Effects of the Invention: The glass of the present invention has a high visible light transmittance, so it does not impair the driver's visibility, and it absorbs infrared rays, improving heating and cooling effects.It also absorbs ultraviolet rays, so it can be used as an interior material for automobiles due to ultraviolet rays. It is particularly useful as window glass for buildings, vehicles, etc. because it reduces the adverse effect on seats, passengers' skin, and the like.

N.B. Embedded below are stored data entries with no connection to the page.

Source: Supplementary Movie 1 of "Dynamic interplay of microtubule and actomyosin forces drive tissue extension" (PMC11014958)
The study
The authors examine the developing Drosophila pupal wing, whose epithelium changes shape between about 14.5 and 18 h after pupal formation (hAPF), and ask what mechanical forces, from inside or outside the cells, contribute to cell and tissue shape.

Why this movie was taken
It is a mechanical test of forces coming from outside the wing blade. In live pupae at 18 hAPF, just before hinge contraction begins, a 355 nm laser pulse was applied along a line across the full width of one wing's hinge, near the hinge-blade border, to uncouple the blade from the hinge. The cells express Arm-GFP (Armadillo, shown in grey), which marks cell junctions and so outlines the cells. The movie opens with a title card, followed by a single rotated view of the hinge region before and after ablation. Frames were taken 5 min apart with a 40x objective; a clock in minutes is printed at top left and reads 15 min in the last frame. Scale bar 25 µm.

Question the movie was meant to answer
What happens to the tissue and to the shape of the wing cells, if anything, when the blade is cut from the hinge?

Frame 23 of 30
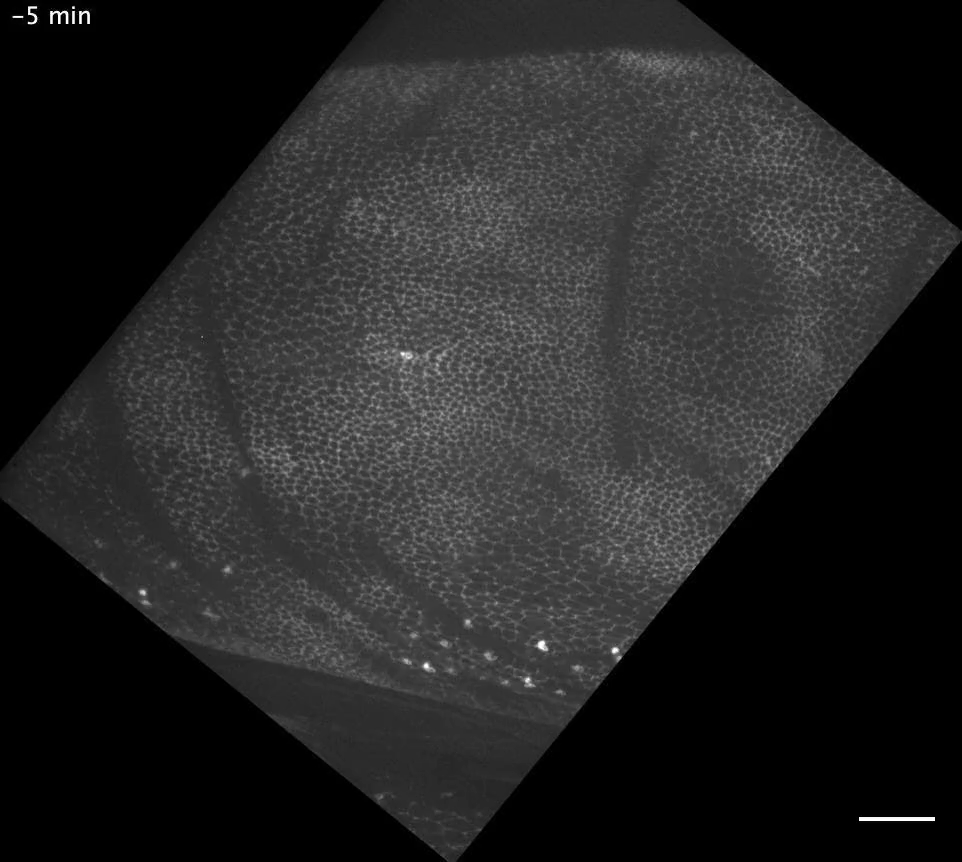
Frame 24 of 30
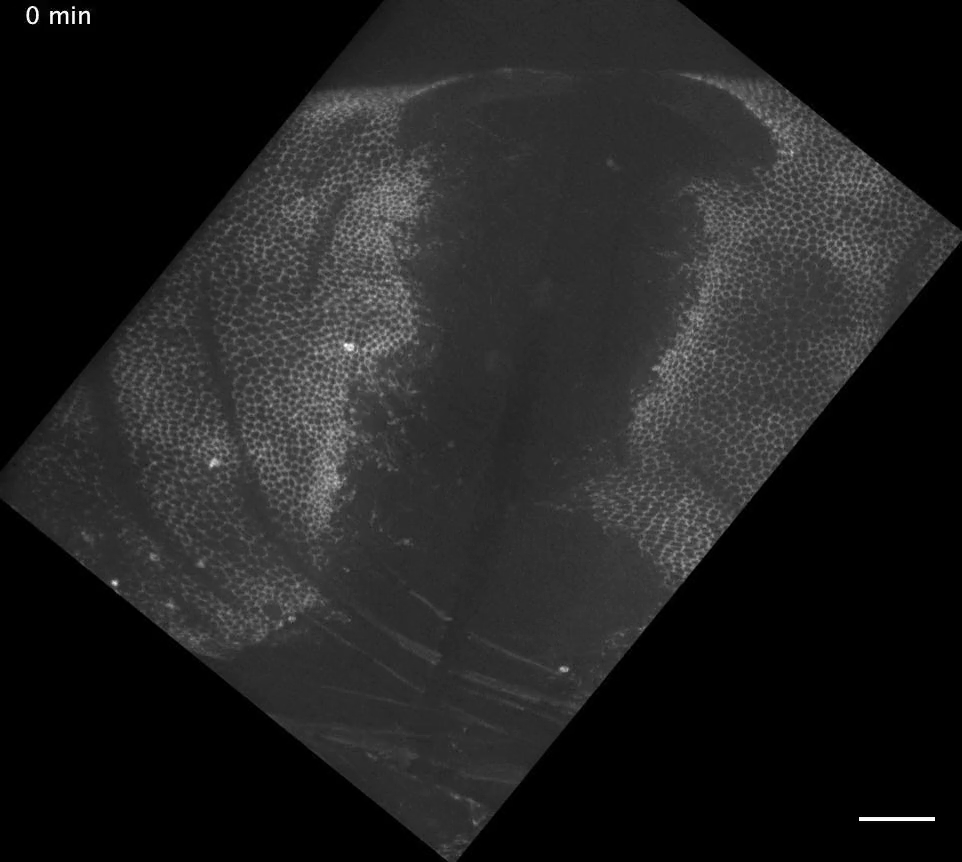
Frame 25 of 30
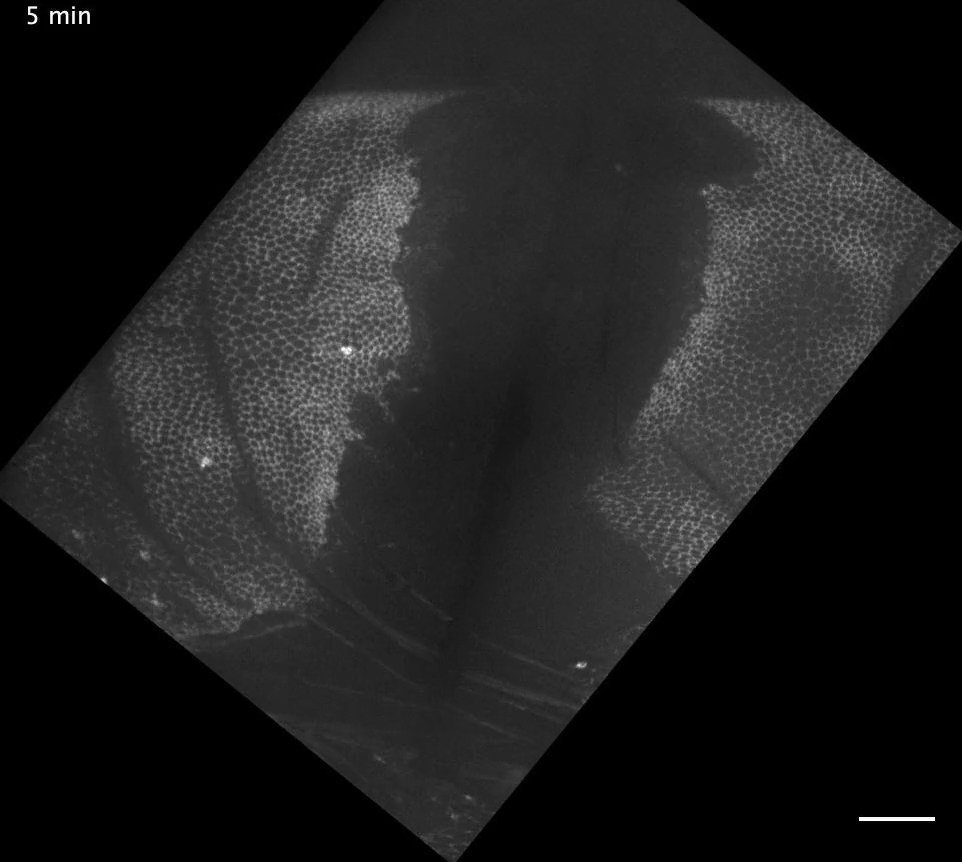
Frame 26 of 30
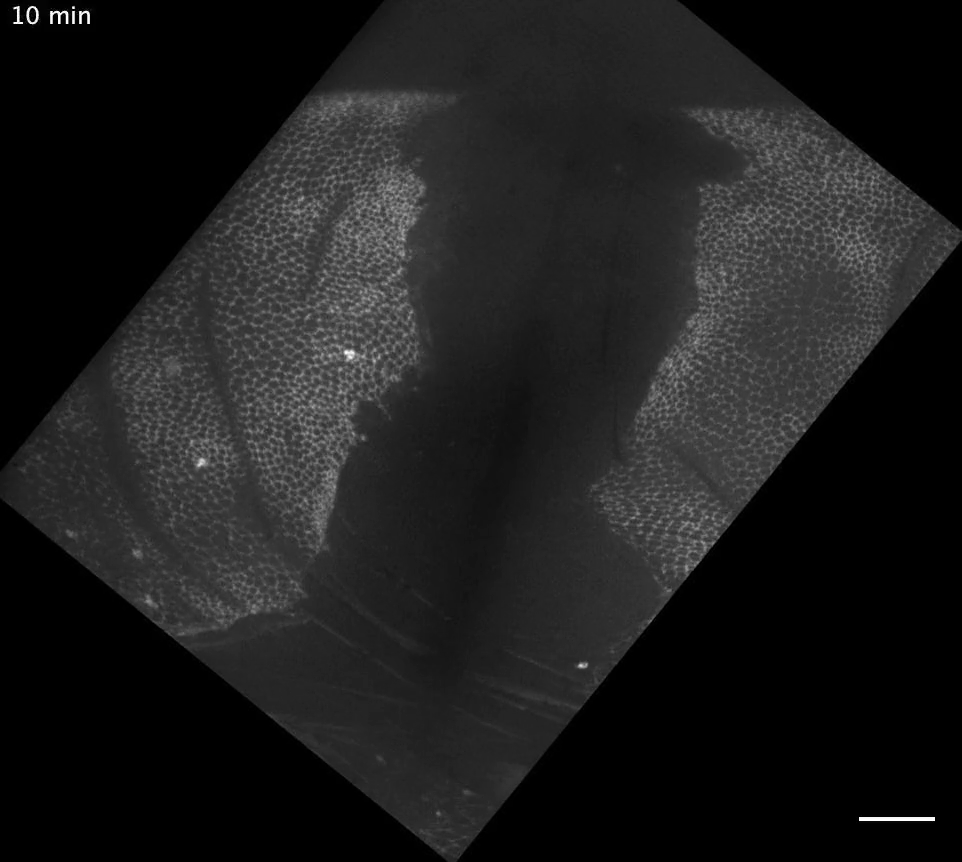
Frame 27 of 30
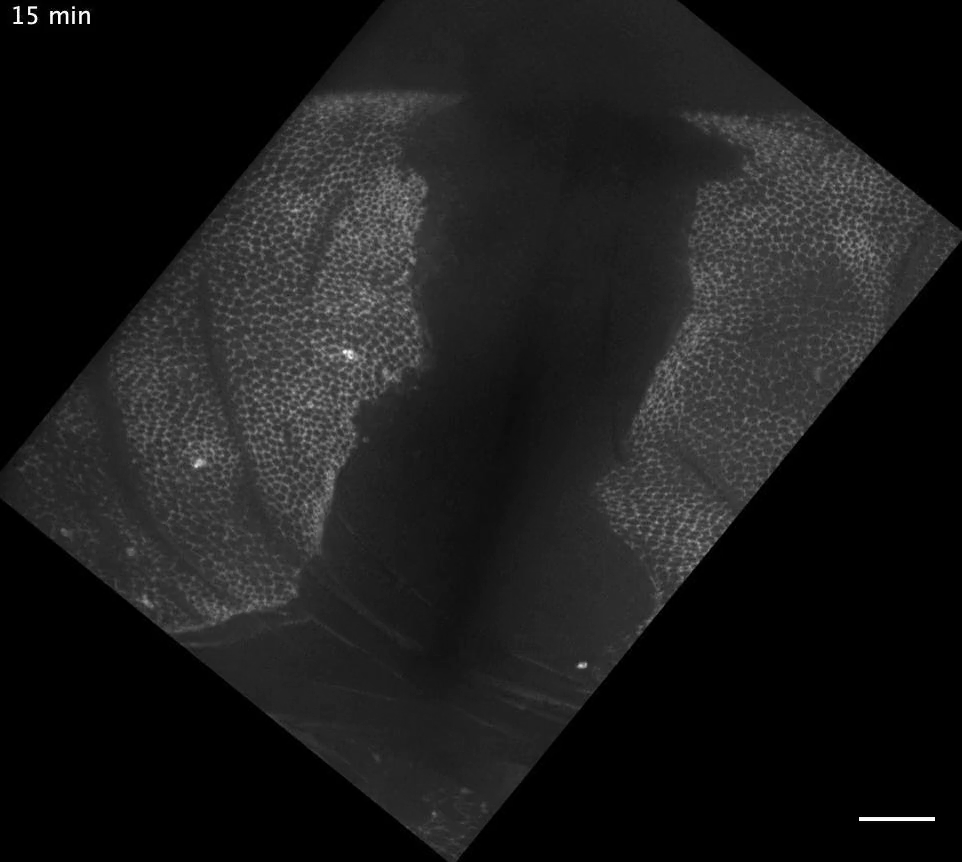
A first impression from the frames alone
Wing edges shift inward and the gap flares at both ends, suggesting tension across the wing's width or higher tension along its edges. Seen: after a cut meant to release load along the wing's length, the lateral edges beside the wound lie further in than before. The gap is also widest near the two wing edges and keeps widening near one of them while its middle slowly narrows. Known: the epithelium can be anchored to cuticle at its margin by Dumpy matrix, so stress need not be uniaxial. Inference: the wing edges may carry more load than the middle, or the cut may have released lateral anchors so that the sheet also narrows. A sheet released only along its length would not be expected to narrow. Sinking, tilt, fluid loss or greater laser loss at the edges could give the same picture.

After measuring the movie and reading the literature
Cut wing shrinks lengthwise, perhaps slightly across
In one fly wing cut across its base, the tissue beside the wound shortened by about 11-16% along the wing and, in most but not all places, by a few percent across it, while the extra-wide wound ends cannot be shown to mean stronger pulling at the wing edges.

Limits first: this is one wing, one time step, with no depth, no sham cut and no usable fixed landmark. The cause of any narrowing therefore cannot be settled.

Does the tissue narrow when the hinge is cut? Tracking cell patterns from before to just after the cut, the left flap (hinge side, judged from Supplementary Fig. 2c) shortens 15.5% along the wing and 2.4% across it; the right flap 11.1% and 3.7%. A mirrored-image null passes 2 of 336 points and artificial warps are recovered to 0.2 percentage points across the wing. Lengthwise shortening appears in 22 of 22 blocks; narrowing in 19 of 22, beyond 1% in 15. Three left blocks widen, and the left lower third widens by 3.7%. A tilt of 11-16 degrees would mimic the narrowing.

Do the edges move in? The left upper edge does, 6-8 µm beyond bulk motion in 7 of 7 columns, but no more near the wound than away from it. The right upper edge moves mainly with its flap at first (0.5-4.8 µm excess, 3 columns), then creeps to about 17 µm by 30 min. The left lower edge shows no excess away from the wound and 3-12 µm toward it. The right lower edge is outside the field. So the sighting is partly right: clear immediately on one edge, near the wound on a second, and mostly delayed on a third. The later edge motion is not matched by bulk narrowing, which is small and on the right reverses.

Is the gap flared by higher edge tension? At 0 min it is 105-114 and 97 µm at the ends against 64-82 µm mid-wound; afterwards just the lower end widens, while the upper end narrows. Traced back from the nearest tracked cells, tissue is unaccounted for in excess at 4 of 4 end rows (54-66 µm) against 22-36 µm in 12 of 12 others, and recoil has no peak at the two ends. Lost, folded or hidden tissue is the likelier cause, but rim cells were not tracked, so rim-only recoil remains possible.

The paper uses the cut only to say cells stayed elongated an hour later, and its figure shows edges and gap without comment. Loaded lateral margin anchors are known from direct margin cuts (PMC4574473), and blade stress turns lengthwise between 16 and 20 hAPF (PMC7617321). What is left is a small new case, immediate two-axis strain beside a hinge cut at 18 hAPF, which needs repeats with fast stacks.

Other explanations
For the narrowing (shares sum with the 50% above):
1. Tilt, rolling or sinking of the flaps, about 40%. For: a 2-4% narrowing needs only a 11-16 degree tilt and the margin is curved. Against: outlines stay sharp; long-axis shortening would need 27-32 degrees. Not excluded.
2. Drift, rotation or tracking error, about 10%. For: right flap moves 9-17 px downward as a block, and drift could not be measured. Against: drift makes no strain; synthetic warps recovered.
For the flares (with the 55% above):
3. Real extra tension along both rims, about 15%. For: upper-left rim moves 7 µm beyond bulk; rim untracked. Against: left recoil is level across the width (0.013, 95% -0.001 to 0.024) and right recoil falls from upper to lower side (-0.143), so no rise at both edges within the tracked area.
4. One-sided larger recoil at the upper edge, about 15%. For: the right gradient. Against: absent on the left; tracked rows 144-452 only.
5. Wound healing, continued sinking or bleaching, about 15% overall. For: lower end widens and right upper rim moves mostly after 0 min while bulk strain is small. Against: flares are already there at 0 min.

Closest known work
Nearest: PMC4574473 (Etournay 2015, opened). Same: cutting the margin-cuticle matrix makes the epithelium retract within seconds anteriorly, posteriorly or distally; anterior and posterior links bear load; its model has side springs. Differs: margin cuts at 22-24 hAPF. It also severed wings between hinge and blade at about 16 hAPF and reports no immediate shrinkage of blade area, against roughly 14-18% local area loss beside the cut here at 18 hAPF (local tissue versus whole blade, so not a strict conflict). Left as new: only the immediate two-axis strain and edge motion beside a hinge cut at 18 hAPF, in one wing.
PMC7617321 (opened): circular cuts in the blade; stress isotropic and minimal at 16 hAPF, lengthwise at 20 hAPF. Differs: small blade cuts, no edge profile.
PMC10843330 (opened): isotropic and anisotropic blade stress by circular ablation, during elongation flows. Differs: local site, later.
PMC11806038 (opened): forceps hinge detachment at 20 hAPF lowers stress anisotropy, cell area and eccentricity. Differs: read out hours later.

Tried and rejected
Plain template matching 23->24 failed (median correlation 0.31); replaced by stretched and rotated templates and region growing. Static-corner drift test too weak. First edge comparison mixed border-limited columns; redone with one rule and exclusions, which cut the right upper excess to 0.5-4.8 µm and showed no excess at the left lower edge away from the wound. Row 510 at 0 min and border columns unusable. 'Flares are proven lost tissue' rejected because rim cells are untracked. Segmentation counts drop 529 -> 476 and 411 -> 369, so only its direction is used.

The infrared/ultraviolet absorbing glass of the present invention also absorbs infrared rays with Fe2+, and absorbs ultraviolet rays with Ce3+ and Ce3+.
4+, while reducing the reducing conditions to a low level so that the proportion of ferrous oxide in the total iron content is 20% to 40% by weight. 530 nm can be easily obtained, and it is also possible to use glauber's salt as a fining agent.Since mirabilite can be used as a fining agent, it is possible to use conventional glass melting equipment, such as float glass, without using special equipment. Manufacturing equipment can be used, and therefore bubble-free glass plates can be manufactured easily, inexpensively, and with high production efficiency.

Claims (1)

[Claims] Claim 1: SiO2 65 to 75 in terms of the following oxide
Weight% Al2O3 0.1-5
Weight% Na2O 10 ~
18 Weight% K2O
0 to 5% by weight CaO
5 to 15% by weight MgO
1 to 6 wt% CeO2
0.1~3.0 wt%Fe2O
3 0.5 ~ 1.2 wt%S
O3 0.05-1.0 wt% TiO2 0-1.0
20-40% by weight of the total iron content consisting essentially of % by weight and expressed as Fe2O3
An infrared/ultraviolet absorbing glass characterized in that ferrous oxide (FeO) is ferrous oxide (FeO).